En bref : le PPPT est obligatoire depuis le 1er janvier 2025 pour les copropriétés de moins de 50 lots. Depuis 2026, il doit être transmis au notaire à chaque vente. Dans les faits, l’immense majorité des transactions passent sans PPPT, car ni les notaires ni les banques n’ont d’obligation de refus. Mais l’absence du document reste un levier de décote de 3 à 8 % à faire valoir côté acheteur.

Ce que dit la loi et ce qui se passe vraiment sur le terrain

Depuis le 1er janvier 2026, le syndic doit transmettre au notaire le plan pluriannuel de travaux voté (PPT) ou, à défaut, le projet de plan (PPPT) en cours d’élaboration. Cette pièce complète le carnet d’entretien de l’immeuble et éclaire l’acquéreur sur les dépenses à prévoir sur dix ans.

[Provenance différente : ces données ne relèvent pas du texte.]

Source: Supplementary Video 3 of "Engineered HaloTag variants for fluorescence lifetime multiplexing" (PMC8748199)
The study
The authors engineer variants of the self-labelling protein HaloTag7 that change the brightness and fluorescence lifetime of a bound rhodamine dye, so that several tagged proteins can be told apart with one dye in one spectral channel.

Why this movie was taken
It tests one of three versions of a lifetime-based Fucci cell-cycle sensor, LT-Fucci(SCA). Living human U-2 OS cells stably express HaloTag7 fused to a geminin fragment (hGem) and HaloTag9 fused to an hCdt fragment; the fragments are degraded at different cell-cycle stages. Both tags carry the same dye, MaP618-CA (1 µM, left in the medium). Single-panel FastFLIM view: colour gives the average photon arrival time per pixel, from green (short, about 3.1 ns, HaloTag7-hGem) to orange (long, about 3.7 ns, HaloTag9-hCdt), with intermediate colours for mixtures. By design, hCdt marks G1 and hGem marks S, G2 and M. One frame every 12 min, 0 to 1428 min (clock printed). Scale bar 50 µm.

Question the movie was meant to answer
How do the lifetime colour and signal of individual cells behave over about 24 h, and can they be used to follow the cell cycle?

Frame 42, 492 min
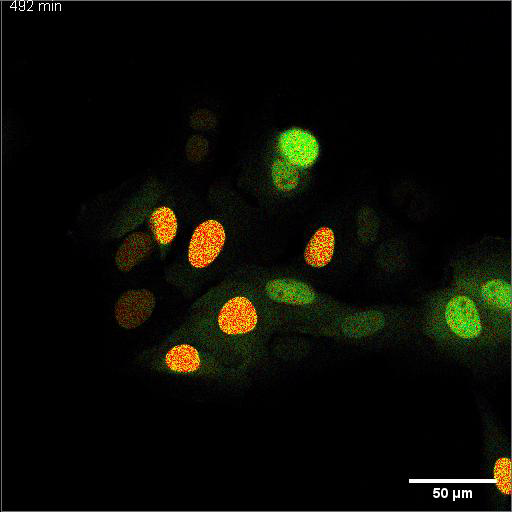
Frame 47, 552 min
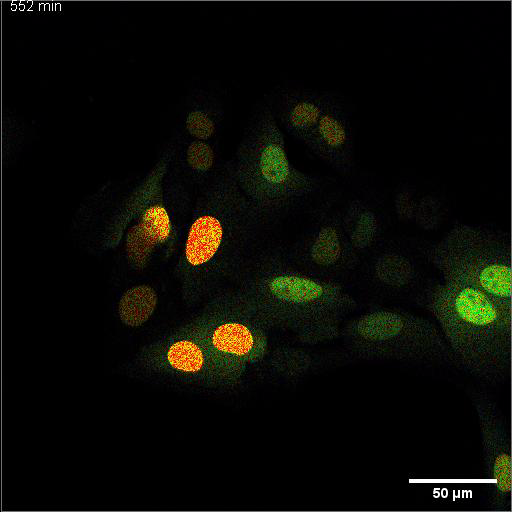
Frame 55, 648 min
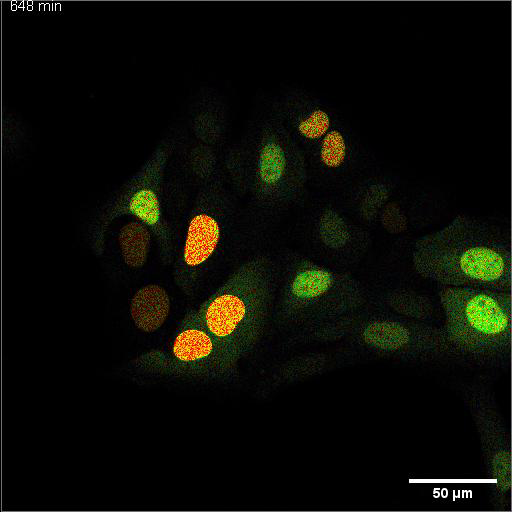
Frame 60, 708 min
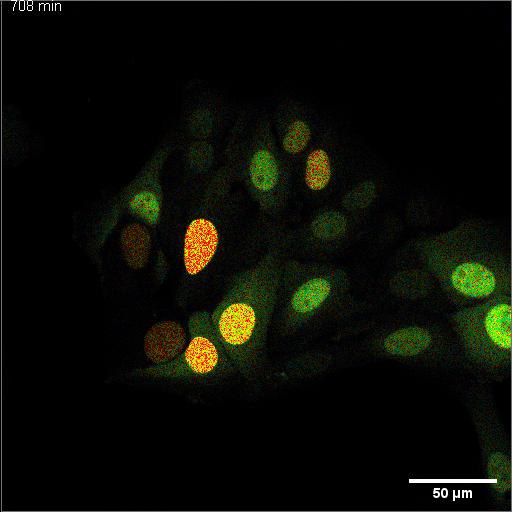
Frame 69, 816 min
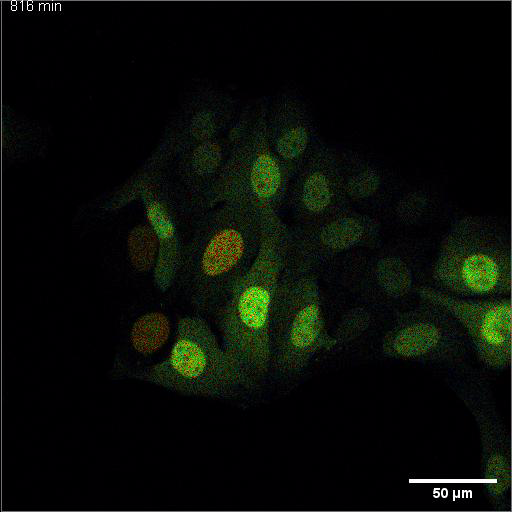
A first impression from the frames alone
Possible transient nuclear rupture: nuclear hCdt drops as long-lifetime signal appears in the same cell's cytoplasm. Seen: at 708 min this nucleus is very bright and long-lifetime, and its cytoplasm is dark. At 732 min the nucleus is dimmer and more angular, still long-lifetime, and a faint long-lifetime haze outlines the surrounding cell body. By 768 min the haze is weaker, while the nucleus is rounder but not restored. Elsewhere hCdt stays tightly nuclear, and cells clearing it show no long-lifetime cytoplasm. Known: U-2 OS and other cancer cells can have transient interphase nuclear envelope ruptures that spill nuclear proteins and then reseal. Inference: part of the first dimming here, which my notes read as flattening or early hCdt loss, may be leakage. Later S-phase clearance would then be a second, slower step. That could explain why dimming came well before the lifetime shift, and why clearance seemed unusually slow in this cell. Export of hCdt is an alternative.

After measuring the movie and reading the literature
A late-G1 nucleus may briefly leak
In one cell of one movie, a G1 marker normally held in the nucleus appeared across the cytoplasm, mostly for a single 12-minute frame, as the nucleus dimmed and shrank; this is what a brief tear in the nuclear envelope would look like, but no marker of a tear was imaged.

What could not be shown comes first. No rupture marker was imaged; the nucleus does not refill; and signal is not demonstrably conserved, with roughly 26k units found in the cytoplasm against at least 64k lost. The case rests on one cell in one movie.

What is seen is clear. The last strongly labelled G1 nucleus is steady for over two hours with an almost dark cytoplasm. At frame 61 it reaches its greatest length. One frame later it is 15% dimmer and 12% smaller, and light fills the cell out to a thin tail. Cytoplasmic red doubles, and the added light is longer-lived than other cytoplasm of equal brightness. By the next frame the added red has halved and the colour moves toward ordinary green cytoplasm, although total signal stays above its starting level.

The controls favour something beyond normal clearance, but not without exception. Of 11 other clearing nuclei, nine show only small cytoplasmic rises. Cells D and E rise by 17% and 30%, against 82% here, and E's rise is also long-lived; an orange nucleus moving alongside it may be the reason. Shrinkage alone is not special, since control A loses as much area without haze. Among 554 nucleus steps four met the joint criterion, and the three others have ordinary explanations on viewing. The two other movies gave eight hits and no repeat.

A brief interphase rupture at the start of S phase is the best explanation, at about 60%. It accounts for dimming, shrinkage and a spill lasting about one frame, in line with the drop-and-spill criterion used in HT1080 cells and with healing in about 10 min. Degradation would have to hide the refill. Ordinary clearance with new hGem, hCdt export, and a change in cell height remain open.

The first reader's observation holds. The two-step account does not: decline continues with no plateau. Nor does the slow clearance need a rupture, since control J was equally slow without haze.

The source paper shows nuclear envelope breakdown only in mitosis in the figures of this experiment, S37 and S38 included, and says nothing of interphase leakage in the passages read. Rupture in cancer cells is well known. What remains is a probable single example in a lifetime Fucci cell, and a caution that a fall in nuclear hCdt may not be degradation alone.

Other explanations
1. Ordinary S-phase clearance with hGem beginning to appear in the cytoplasm, no rupture (17%). For: nuclear decline runs on without a plateau and total cytoplasmic signal stays raised. Against: the added light is most long-lived when it first appears, and 9 of 11 clearing cells lack the step.
2. Regulated hCdt export or failed import (10%). For: no rebound. Against: abrupt, with nuclear shrinkage; but no test here separates it from rupture.
3. Change in cell height, spreading or focus (9%). For: nuclear shape changes at that moment; area loss of 11% occurs without haze in control A. Against: autofocus, steady neighbours, change of colour as well as brightness.
4. Neighbouring cell, halo or display noise (4%). For: neighbour contact does create false hits in the survey. Against: the haze follows this cell's outline and thin tail.
Mitosis is excluded: the nucleus stays bounded and the cell does not round.

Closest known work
Nearest opened: PMC8657813 (passages). HT1080 cells with mCherry-NLS; interphase ruptures are called from abrupt drops of nuclear signal with cytoplasmic accumulation, and repair from nuclear re-accumulation. Same: drop plus spill. Differs: NLS reporter, recovery seen. What is left as new is only a probable example read from a lifetime Fucci hCdt reporter in an unperturbed U-2 OS cell.
PMC12669966 (passages): NLS-GFP re-enriches about 10 min after rupture; same time scale, no Fucci.
PMC10329659 (passages): Fucci used to stage nuclear-envelope-stressed glioblastoma cells and NLS-tdTomato leakage after laser damage; not hCdt leakage as read-out in the passages read.
PMC5527285 (passages): rupture and compartment breakdown after myosin phosphatase loss; here no perturbation.
Vargas et al. 2012, transient rupturing in interphase cancer cells: seen only as a citation, not opened.
PMC6312923 and PMC8871960: search openings only; CRL4-Cdt2 destroys Cdt1 in S phase.

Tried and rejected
Viewed the survey hits: main f28 neighbour contact; main f84 frame edge; main f113 ordinary rapid clearance; Video 1 f23 and f92 whole-cell long-lived signal, f33 an adjacent long-lived cell; Video 2 f18 and f22 scale bar, f35 and f96 adjacent cells, f94 dimming without haze. Video 1 cells with long-lived cytoplasm build gradually and persist, so they are not counted as repeats; they do refute 'hCdt stays tightly nuclear elsewhere' for the other movies. The two separate steps of the first reader (leak, then later clearance) are not supported: no plateau. My earlier statement that no control showed a ring step and that this cell was the slowest was too strong: E shows a smaller step and J is as slow.

Dans les faits, l’obligation n’est pas contrôlée de manière systématique. Le notaire n’est pas tenu de refuser la vente : il doit simplement mentionner l’absence du document dans le carnet d’entretien. Les banques laissent passer la plupart des dossiers, hors zones où elles conditionnent le prêt à la réalisation prochaine de travaux. Résultat : des milliers de ventes se signent chaque mois dans des copropriétés dépourvues de PPPT, y compris quand l’AG a voté contre sa réalisation.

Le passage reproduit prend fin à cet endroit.